Oh well, back to my day job (whatever that is)…

This 2006 oeuvre by Matthew Thomas Farrell in three PDF parts (1, 2 , and 3) seems destined for the Big Fat List of Voynich books/screenplays. Lots of mysterious international dealers in information, Referees, odd (code) names, odd conspiracies, a little bit of Area 51, you get the idea. It’s a bit hard to describe (and, frankly, to read): but maybe that’s the whole point.

*sigh* I think I’d better sit down and update the List soon, it’s starting to get out of control…

Today’s addition to The Big Fat List is “L’UOMO NELLA LUCE” by Walter Martinelli (2007), published on-demand by Lulu.
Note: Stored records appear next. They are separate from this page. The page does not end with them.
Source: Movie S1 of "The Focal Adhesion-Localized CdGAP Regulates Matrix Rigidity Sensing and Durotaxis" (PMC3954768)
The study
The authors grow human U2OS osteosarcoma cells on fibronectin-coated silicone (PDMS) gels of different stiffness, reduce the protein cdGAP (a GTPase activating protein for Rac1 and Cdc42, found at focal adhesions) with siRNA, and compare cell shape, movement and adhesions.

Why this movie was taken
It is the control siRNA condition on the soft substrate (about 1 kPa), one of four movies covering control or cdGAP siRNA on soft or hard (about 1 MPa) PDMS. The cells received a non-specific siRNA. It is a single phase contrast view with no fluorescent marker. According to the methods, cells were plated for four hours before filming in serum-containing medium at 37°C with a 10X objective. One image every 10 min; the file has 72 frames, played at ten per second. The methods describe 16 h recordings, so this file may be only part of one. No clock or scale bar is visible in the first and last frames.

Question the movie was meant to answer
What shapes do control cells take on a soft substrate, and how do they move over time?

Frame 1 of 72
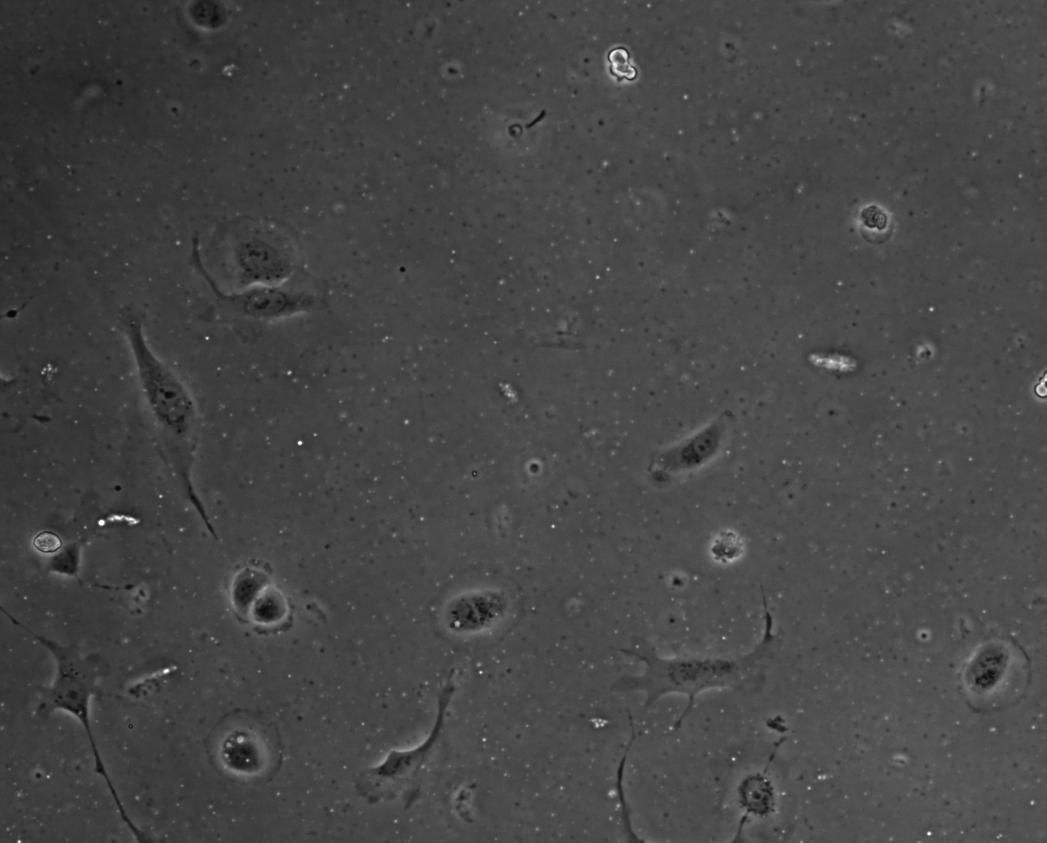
These are sparse U2OS osteosarcoma cells that must spread and crawl by gripping fibronectin on a gel of about 1 kPa. Integrins bind the fibronectin and link it, through focal adhesions, to actin. Rac1 and Cdc42 drive actin assembly at the leading edge, while myosin II pulls on the adhesions and retracts the rear. In other work, a compliant substrate yields under this pull, so adhesions tend to mature less and cells spread less. cdGAP switches Rac1 and Cdc42 off. The control siRNA should leave it in place, so this movie sets the baseline for shape and motility against which knockdown is compared.

About four hours after plating, the population has no common shape. Some cells are polarised spindles with long, thin processes, probably adherent tails or slender protrusions. Another holds several processes with concave edges between them, as expected when contractile cortex is strung between a few anchored points. Others are discoid, with a thin lamella ringing a thick cell body, so they have spread without choosing a front. Small, rounded, phase-bright cells are poorly attached, dividing or dying; one frame cannot say which. Two closely apposed cells may be recent daughters or simply neighbours. Direction and speed of movement are still unknown.

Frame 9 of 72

Though I’m not quite sure whether bundling the Voynich Manuscript in with the Templars, the Masons, the Pyramids, Hitler, JFK, Christopher Columbus and the Bermuda Triangle is a brilliantly sensible idea: it sounds more like a kind of obsessive trainspotter take on conspiracies (why include one when you can include them all?)… but maybe they are all out to get us, so who knows? 346 pages, 6″ x 9″, $22.96.

However, you can buy the ebook version of it for a measly $4.66. Which is nice.

Another Voynich-inspired (I’m yet sure whether or not “Voynich-themed” might be putting it a bit strongly) novel to add to the ever-fattening Big Fat List. Australian writer Matt Rubinstein‘s novel was called “A Little Rain on Thursday” (the picture is from f75r) when it was published last June in Oz by Text Publishing: it appeared here last July (published by Quercus) under the title “Vellum“. Amazon Marketplace has copies for £1.98 + £2.75 UK p&p: I’ve ordered one & will post a review here ASAP. It doesn’t appear to have any evil Jesuit priests in it, which has to be A Very Good Thing Indeed.

What’s sort of appealing (well – to me, at least) is the way he casually slips the words “marginalia” and “forensic” into the cover blurb. However, this may well be a weakness, given that to keep him fed and watered in writerland, his book has to sell to a large number of non-Voynicheros, to whom such things are usually fairly alien (even if they do watch CSI).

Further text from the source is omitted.